Data records:
######

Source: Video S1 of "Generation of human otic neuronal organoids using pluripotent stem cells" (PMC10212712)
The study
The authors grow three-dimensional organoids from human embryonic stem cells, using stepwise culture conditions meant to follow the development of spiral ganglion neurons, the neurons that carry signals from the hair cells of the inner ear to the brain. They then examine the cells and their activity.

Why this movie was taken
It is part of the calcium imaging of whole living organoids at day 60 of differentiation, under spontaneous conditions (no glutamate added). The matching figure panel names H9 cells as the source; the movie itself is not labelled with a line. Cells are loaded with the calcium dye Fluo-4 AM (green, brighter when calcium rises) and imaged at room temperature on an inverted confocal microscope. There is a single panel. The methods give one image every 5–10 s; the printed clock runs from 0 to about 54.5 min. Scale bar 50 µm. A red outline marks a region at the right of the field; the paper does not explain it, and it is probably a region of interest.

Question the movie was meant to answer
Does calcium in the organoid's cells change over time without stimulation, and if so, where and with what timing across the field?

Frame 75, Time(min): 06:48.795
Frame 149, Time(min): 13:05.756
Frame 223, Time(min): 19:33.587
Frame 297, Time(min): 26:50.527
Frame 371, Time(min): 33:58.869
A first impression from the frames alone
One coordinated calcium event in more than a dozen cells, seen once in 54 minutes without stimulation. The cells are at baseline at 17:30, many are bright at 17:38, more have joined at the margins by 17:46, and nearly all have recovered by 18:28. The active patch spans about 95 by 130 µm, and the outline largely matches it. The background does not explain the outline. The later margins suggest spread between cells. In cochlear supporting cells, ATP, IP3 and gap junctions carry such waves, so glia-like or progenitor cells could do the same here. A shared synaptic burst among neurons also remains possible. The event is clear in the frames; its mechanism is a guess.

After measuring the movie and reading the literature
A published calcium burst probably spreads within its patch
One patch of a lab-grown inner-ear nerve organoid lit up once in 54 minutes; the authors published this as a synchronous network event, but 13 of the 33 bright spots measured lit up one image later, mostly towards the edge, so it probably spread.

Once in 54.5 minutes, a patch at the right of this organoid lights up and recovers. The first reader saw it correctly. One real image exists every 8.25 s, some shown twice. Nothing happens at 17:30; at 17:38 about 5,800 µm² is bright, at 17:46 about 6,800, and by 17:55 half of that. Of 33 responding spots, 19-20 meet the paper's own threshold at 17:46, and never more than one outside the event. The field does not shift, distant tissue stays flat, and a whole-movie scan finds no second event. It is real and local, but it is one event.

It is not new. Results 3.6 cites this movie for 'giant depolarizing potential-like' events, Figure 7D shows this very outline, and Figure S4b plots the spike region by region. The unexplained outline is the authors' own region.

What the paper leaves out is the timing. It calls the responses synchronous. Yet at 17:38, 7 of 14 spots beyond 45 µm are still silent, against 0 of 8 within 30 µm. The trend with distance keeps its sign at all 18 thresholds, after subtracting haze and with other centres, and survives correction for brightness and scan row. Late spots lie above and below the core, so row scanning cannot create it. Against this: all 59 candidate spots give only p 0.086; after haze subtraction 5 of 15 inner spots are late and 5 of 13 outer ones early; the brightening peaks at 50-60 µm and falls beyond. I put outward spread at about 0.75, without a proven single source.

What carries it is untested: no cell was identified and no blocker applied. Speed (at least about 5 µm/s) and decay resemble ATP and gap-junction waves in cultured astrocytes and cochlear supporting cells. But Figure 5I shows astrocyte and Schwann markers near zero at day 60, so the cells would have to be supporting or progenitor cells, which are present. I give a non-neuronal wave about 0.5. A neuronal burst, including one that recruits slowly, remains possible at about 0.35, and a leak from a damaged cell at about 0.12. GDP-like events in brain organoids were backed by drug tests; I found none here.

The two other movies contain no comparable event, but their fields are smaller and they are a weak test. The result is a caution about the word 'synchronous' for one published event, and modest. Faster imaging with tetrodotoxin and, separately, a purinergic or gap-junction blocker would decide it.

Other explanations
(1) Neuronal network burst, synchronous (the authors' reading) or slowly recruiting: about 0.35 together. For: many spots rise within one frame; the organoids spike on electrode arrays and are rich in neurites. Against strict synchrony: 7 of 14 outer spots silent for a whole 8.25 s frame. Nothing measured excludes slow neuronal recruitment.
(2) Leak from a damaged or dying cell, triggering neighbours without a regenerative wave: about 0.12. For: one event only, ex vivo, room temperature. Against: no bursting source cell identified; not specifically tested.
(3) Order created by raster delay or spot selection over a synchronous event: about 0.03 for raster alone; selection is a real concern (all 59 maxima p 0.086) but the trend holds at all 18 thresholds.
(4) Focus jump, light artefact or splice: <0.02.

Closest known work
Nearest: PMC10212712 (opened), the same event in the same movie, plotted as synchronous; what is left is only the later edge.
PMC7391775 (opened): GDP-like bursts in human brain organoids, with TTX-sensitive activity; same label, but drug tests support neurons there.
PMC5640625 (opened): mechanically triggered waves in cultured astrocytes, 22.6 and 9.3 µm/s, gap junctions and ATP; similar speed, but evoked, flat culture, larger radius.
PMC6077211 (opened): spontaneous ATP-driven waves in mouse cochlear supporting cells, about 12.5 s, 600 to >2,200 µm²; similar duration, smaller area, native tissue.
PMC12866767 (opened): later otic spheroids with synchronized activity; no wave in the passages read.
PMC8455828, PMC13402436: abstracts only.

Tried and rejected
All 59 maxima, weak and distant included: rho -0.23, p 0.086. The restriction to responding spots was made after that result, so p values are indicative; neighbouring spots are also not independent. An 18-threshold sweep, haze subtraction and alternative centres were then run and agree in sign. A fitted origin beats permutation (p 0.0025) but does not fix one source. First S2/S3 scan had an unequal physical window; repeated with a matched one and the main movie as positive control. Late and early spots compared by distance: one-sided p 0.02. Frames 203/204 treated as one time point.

######

What to do:
The task calls for every line of the material that contains the string "meant".

Answer to the exercise:
The authors grow three-dimensional organoids from human embryonic stem cells, using stepwise culture conditions meant to follow the development of spiral ganglion neurons, the neurons that carry signals from the hair cells of the inner ear to the brain. They then examine the cells and their activity.
Question the movie was meant to answer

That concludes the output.